A Pythagorean triple is a set of three positive integers (a, b, c) where the sum of the squares of the first two numbers equals the square of the third number: $$ a^2 + b^2 = c^2 $$

In other words, these three positive integers satisfy the Pythagorean theorem.

According to the Pythagorean theorem, in a right triangle, the square of the length of the hypotenuse (the side opposite the right angle) is equal to the sum of the squares of the lengths of the other two sides.

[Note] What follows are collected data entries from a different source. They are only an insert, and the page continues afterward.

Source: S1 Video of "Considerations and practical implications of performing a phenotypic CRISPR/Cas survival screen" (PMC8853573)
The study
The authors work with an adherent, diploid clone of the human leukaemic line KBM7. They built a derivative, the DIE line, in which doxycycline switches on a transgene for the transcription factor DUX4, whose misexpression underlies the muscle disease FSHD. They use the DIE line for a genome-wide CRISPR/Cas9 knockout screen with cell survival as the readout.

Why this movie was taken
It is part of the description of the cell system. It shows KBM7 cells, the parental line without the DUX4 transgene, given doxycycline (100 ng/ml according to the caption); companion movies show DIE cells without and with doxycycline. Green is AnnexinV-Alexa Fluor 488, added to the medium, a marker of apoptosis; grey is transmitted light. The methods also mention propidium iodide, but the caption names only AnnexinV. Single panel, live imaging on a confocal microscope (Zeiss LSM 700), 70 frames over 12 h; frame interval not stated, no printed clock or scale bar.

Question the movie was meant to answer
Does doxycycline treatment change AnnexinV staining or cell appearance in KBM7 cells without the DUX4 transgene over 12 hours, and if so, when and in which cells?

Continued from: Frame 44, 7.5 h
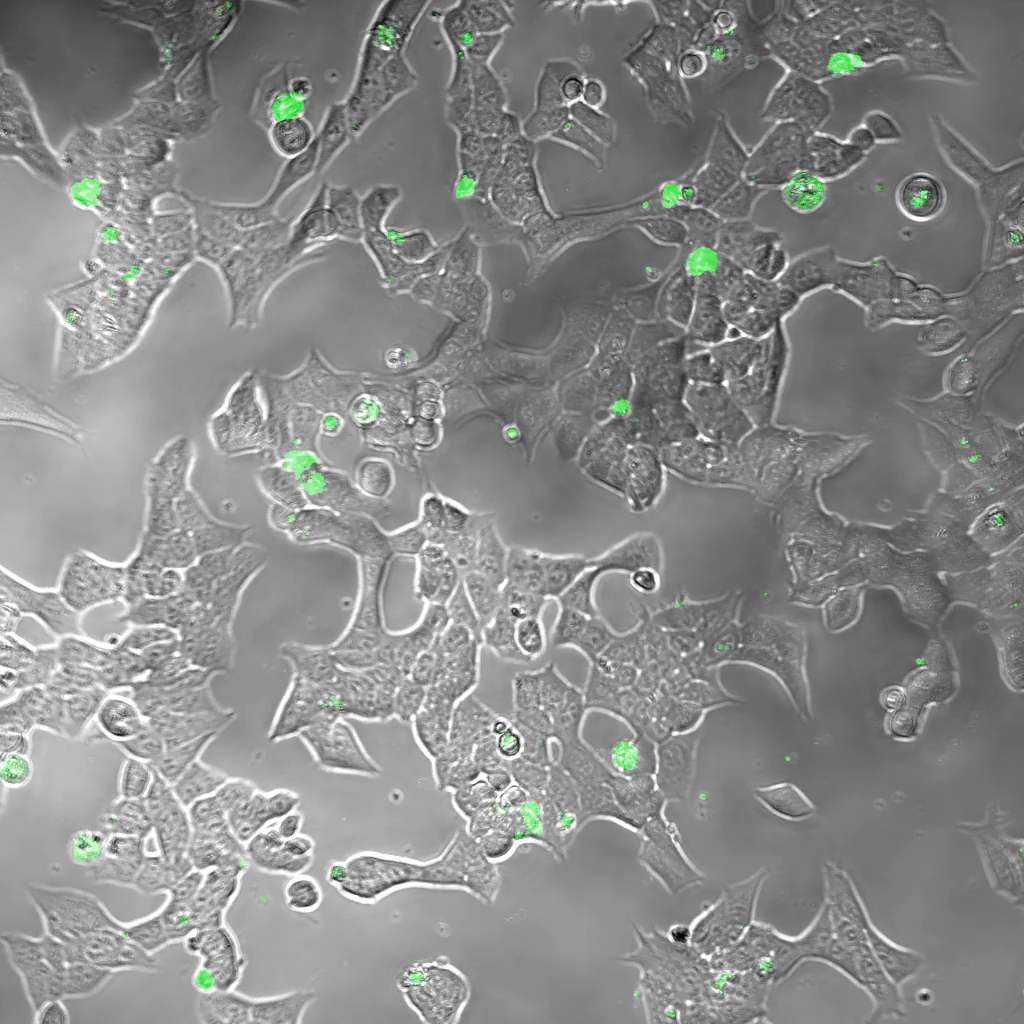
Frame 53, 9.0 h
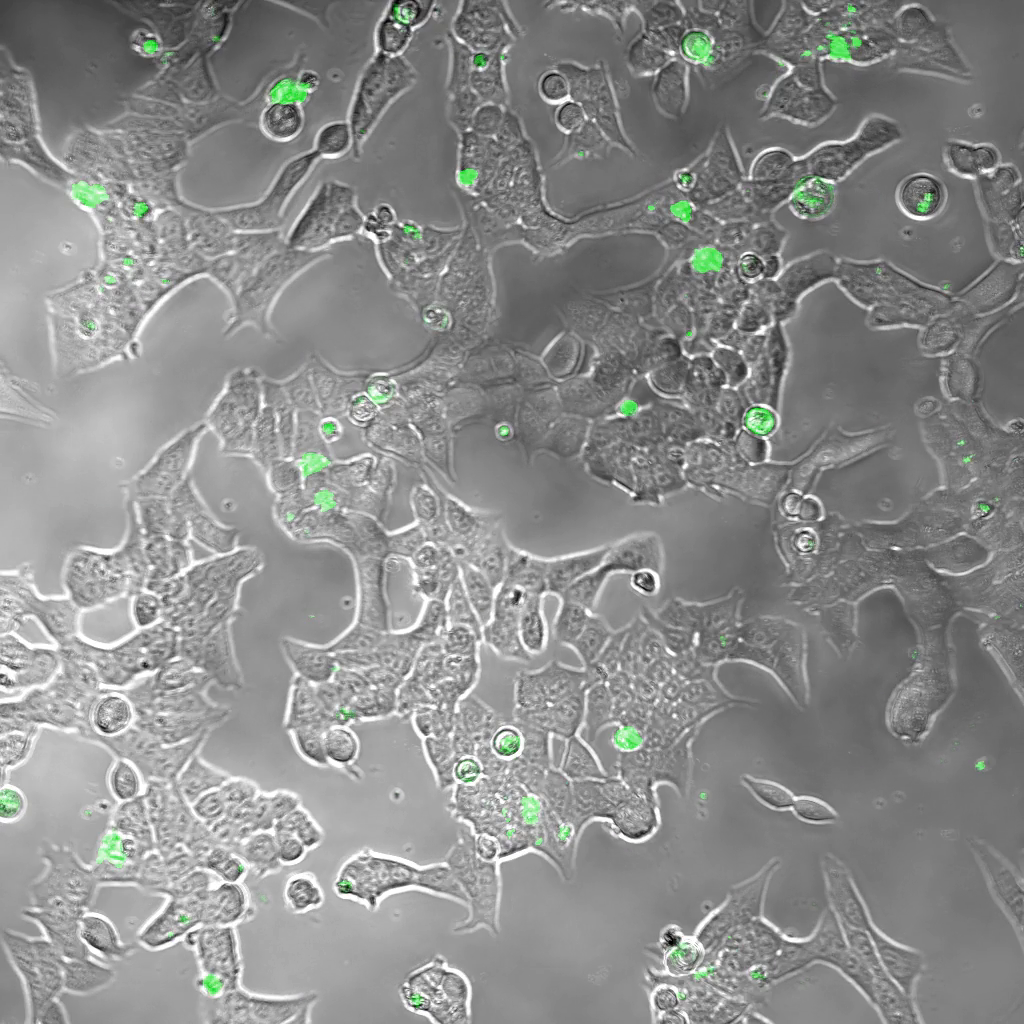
New apoptosis picks up again in the KBM7 cells, but it remains scattered among cells that still divide: substantial AnnexinV-positive bodies rise from about 17 to 22. At the right edge of the central island, a cell blebs unlabelled at 8.0 h, gains AnnexinV by 8.2 h and is a bright-rimmed sphere by 8.5 h. Near the top of the upper right islands, a cell that was bubbly at 7.3 h labels by 7.8 h and then fills. The long-rounded lower central cell becomes a fully labelled sphere by 7.8 h, a second cell beside it blebs and labels by 8.2 h, and a lower right cell labels from 8.5 h. At least two more blebbing bodies are unlabelled at 9.0 h, probably in the lag before scrambling or leakage becomes detectable. One further labelled body, at upper left by 8.3 h, drifts in rather than dying in view. A mild cumulative drug or light effect remains possible.

The isolated spindle cell shows division most clearly: it rounds by 7.8 h, pairs by 8.3 h and spreads into two daughters joined at their tips by 9.0 h, perhaps by a midbody bridge. Another cell below the left central island pairs by 8.0 h; its daughters only partly spread and stay side by side. The rounded cell beside the large patch remains unlabelled and undivided after 5.5 h, suggesting arrest or detachment.

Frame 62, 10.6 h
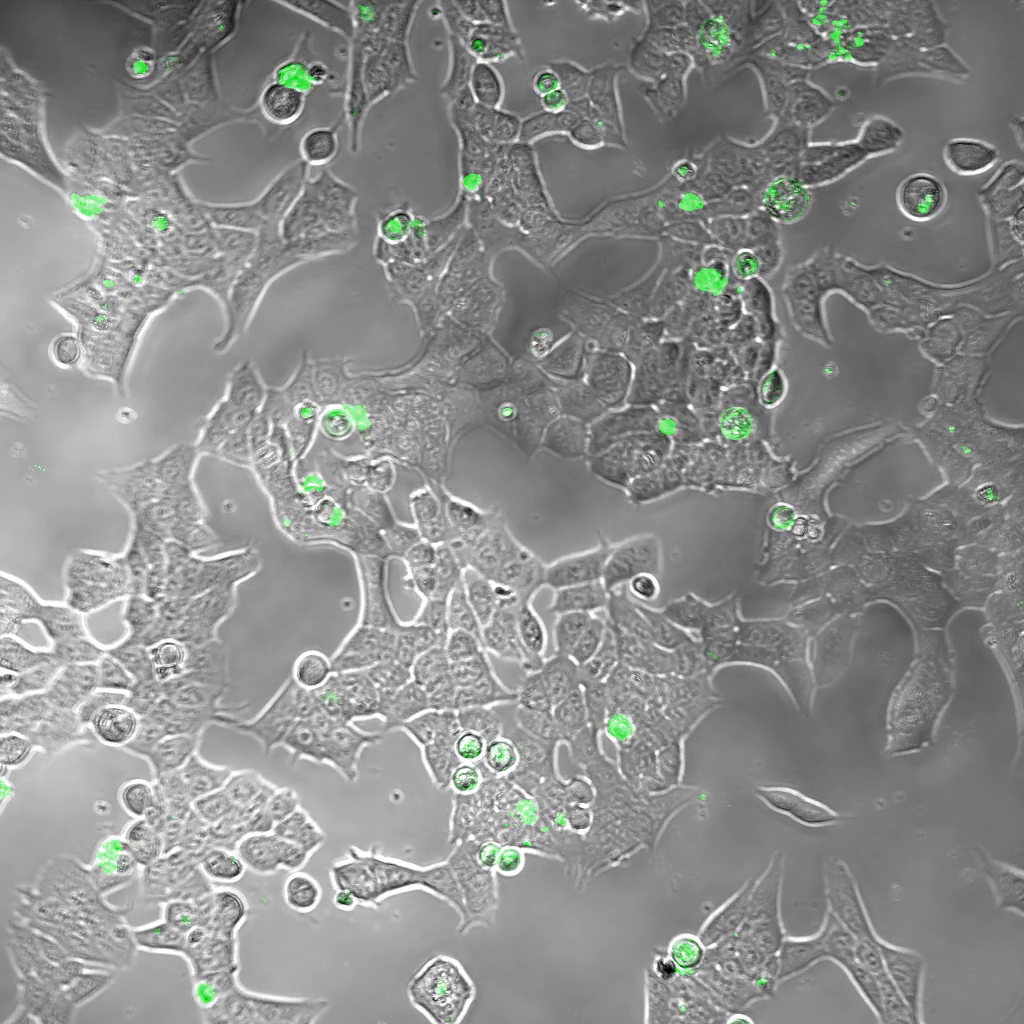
The second wave of scattered apoptosis continues in the KBM7 cells, with substantial AnnexinV-positive bodies rising from about 22 to 27, so the deaths seen since about 8 h are not a brief burst. A blebbing, unlabelled body left of the upper central island labels by 9.6 h, and a cell in the upper right part of the central island that had been lumpy since the start blebs and labels by 9.2 h. In the top-centre group, two round neighbours turn bubbly by 9.4 h, stay unlabelled to 10.1 h, then bind AnnexinV by 10.4 h, repeating the same lag. In the lower central island, a touching pair at the lower edge labels together by 9.7 h, and another cell labels by 9.9 h beside a corpse that labelled at 8.2 h. Older spheres at the top and in the upper central island turn granular by 10.4 h, probably late membrane rupture.

Most cells remain spread and AnnexinV-negative. A round pair at the left of the lower central island flattens by 9.4 h, and another cell there rounds up by 10.4 h. The isolated spindle's two daughters become one smooth body by 10.6 h that is still almost nine-tenths as long as the pair was, so they did not simply slide over each other: cytokinesis probably regressed, unless a boundary is unresolved. The rounded cell beside the large patch remains unlabelled and undivided. Cumulative stress from drug, light or crowding is possible; this movie cannot separate them.

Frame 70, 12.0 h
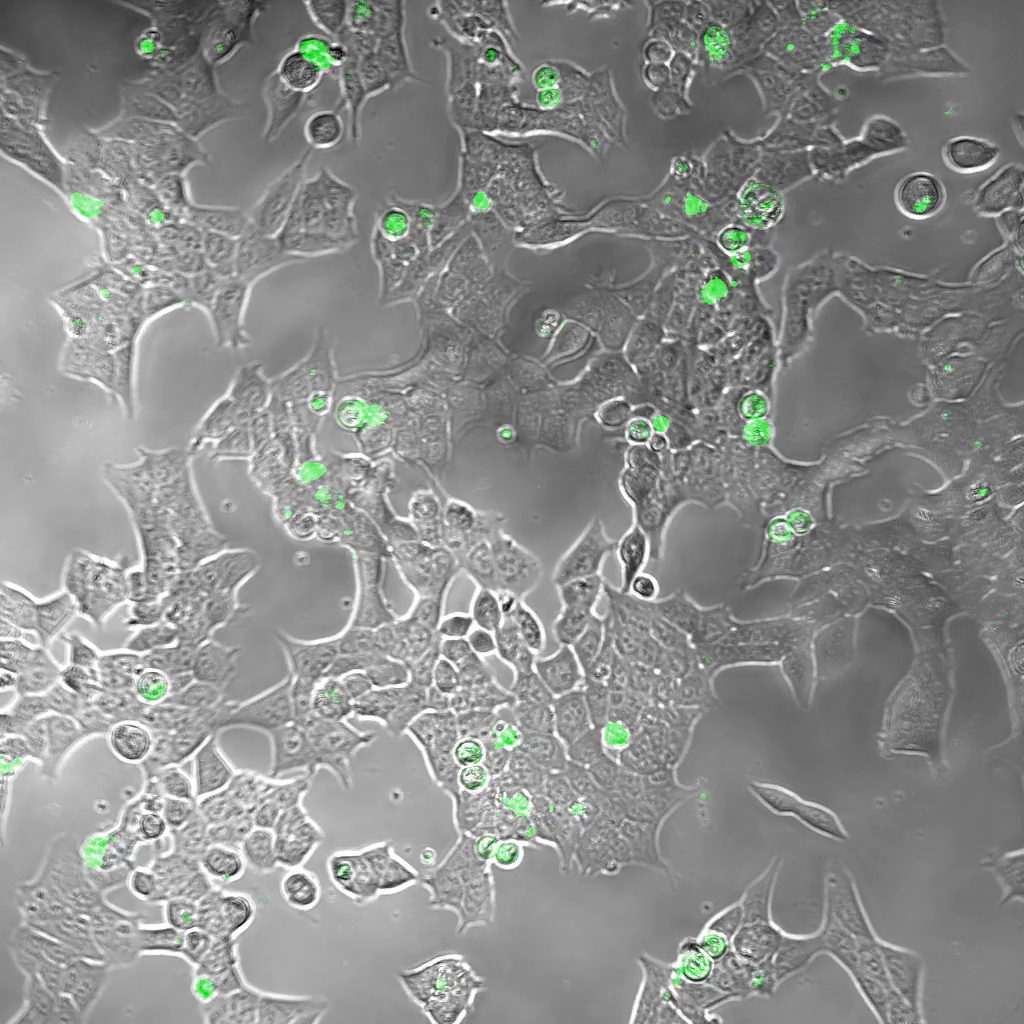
Scattered apoptosis continues in the KBM7 cells to the end. At least six bodies become AnnexinV-positive, mostly in the familiar order. Several lie against older corpses: right of the central island, a bubbly body labels by 11.0 h beside a sphere labelled since 9.2 h, and a shrunken cell at the island's right edge labels by 10.8 h beside one labelled since 8.2 h. A bubbly body in the left island labels by 11.1 h, and a lower right cell blebs at 11.0 h and labels soon after. In the upper right part of the central island, a cell turns bubbly by 11.5 h and labels by 11.8 h. At that island's lower edge, cells contract and bleb by 11.3 h, and one is a labelled sphere by 12.0 h. Its neighbours elongate and contact the lower island by 11.8 h, probably actomyosin-driven remodelling, perhaps helped by the dying cell's withdrawal.

The round cell left of the lower central island pairs by 10.8–11.0 h and its daughters flatten, and an upper central cell pairs at 11.0 h and flattens by 11.3 h, so division persists to the end. The rounded cell beside the large patch stays unlabelled.

Over 12 h, deaths accumulate without synchronous, population-wide loss: most cells remain spread and AnnexinV-negative. Doxycycline alone therefore causes no mass death, though a mild late contribution cannot be excluded without untreated KBM7 cells.

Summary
KBM7 cells in doxycycline form a dividing, shifting population with scattered death. Living cells hold phosphatidylserine on the inner membrane face, so AnnexinV in the medium cannot bind it. Over the first 0.7 h the cells divide with little change in AnnexinV, which already marks debris and patches on spread cells. From 1.0 h, single cells or pairs bleb, become AnnexinV-positive minutes to about an hour later, and end as spheres. This order fits caspase-driven apoptosis, although caspases were not measured. Substantial labelled bodies rise from about one at the start to 13 at 3.0 h, hold at 16–18 from 4.5 to 7.5 h, then climb to about 30 at 12.0 h. Corpses persist, and a few labelled bodies drift in; from about 5 h some corpses swell, fill with signal and collapse into granular patches, probably through late membrane rupture. Labelled material therefore accumulates faster than cells die. Cells meanwhile round, divide and respread, and islands remodel. At 12.0 h most cells are spread, attached and AnnexinV-negative.

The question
This movie answers the question largely, but not fully. AnnexinV-positive bodies rise in two waves, about 1.0–3.0 h and from about 8 h to the end, but only in scattered cells that bleb and round up; the 1.6, 6.1, 9.0 and 12.0 h frames show this. Most cells keep their spread form, and no synchronous collapse occurs, so doxycycline without the DUX4 transgene causes no mass death within 12 h. The companion movies sharpen this. DIE cells without doxycycline also gather scattered labelled bodies, about 6 rising to 43, whereas DIE cells with doxycycline round up across the field, and labelled bodies go from about 12 at 3 h to 65 at 6 h and around 80 at the end. The mass death thus needs both the transgene and the drug, while a slow background occurs without the drug. That background may include leaky DUX4 in DIE cells, fields differ, and light and probe act in all three movies, so a mild doxycycline effect on KBM7 cells remains open. Matched untreated KBM7 cells, with each death counted once, would settle it.

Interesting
1. Dead cells often lie in touching pairs at 12.0 h, but the pairs differ in origin. The top-centre pair (10.4–10.6 h), the lower central bottom pair (9.7 h) and the left island pair (about 3.0 h) label together, as dying sisters or one fragmenting cell would. At least four others label about two hours apart, for example 8.2 and 10.8 h at the central island's right edge. There, a neighbour effect, or corpses carried together by moving cells, fits better than a shared sister fate; chance in a crowded island is also possible. The timing is clear, kinship is not. Lineage tracking with a nuclear reporter would test it.

2. Cytokinesis may regress. The isolated spindle's daughters, joined at their tips at 9.0 h, become one smooth body by 10.6 h with nearly the pair's length, which argues against one lying over the other. The free lower left cell, two-lobed from 5.7 h, is one body by about 7.0 h, and the oval left cell passes through two and three lobes before spreading as what looks like one cell by 4.0 h. This could produce tetraploid cells in a diploid clone. Confidence is moderate for the spindle and low for the others; membrane and histone markers with DNA-content measurement would decide.

3. Some cells stay round for hours without dividing: one beside the large AnnexinV patch from 3.5 h, and a patched one at upper right from about 6.1 h. A third, in the lower central island, stays round from 0.0 h, blebs by 6.3 h and becomes a labelled sphere by 7.8 h, so prolonged rounding can end in death, though the other two survive to 12.0 h. Mitotic arrest or weak adhesion could explain this; confidence is good for persistence, low for cause. Histone imaging would distinguish them.

So, if c is the length of the hypotenuse and a and b are the lengths of the legs of the right triangle, then the sum of the squares of the legs is equal to the square of the hypotenuse:

$$ a^2 + b^2 = c^2. $$

For example, the set of numbers (3, 4, 5) forms a Pythagorean triple because:

$$ 3^2 + 4^2 = 5^2 $$

$$ 9 + 16 = 25 $$

$$ 25 = 25 $$

Another example of a Pythagorean triple is (5, 12, 13)

$$ 5^2 + 12^2 = 13^2 $$

$$ 25 + 144 = 169 $$

$$ 169 = 169 $$

Yet another Pythagorean triple is (8, 15, 17)

$$ 8^2 + 15^2 = 17^2 $$

$$ 64 + 225 = 289 $$

$$ 289 = 289 $$

The set (7, 24, 25) is also a Pythagorean triple

$$ 7^2 + 24^2 = 25^2 $$

$$ 49 + 576 = 625 $$

$$ 625 = 625 $$

Pythagorean triples have been known since ancient times and are studied in number theory and geometry.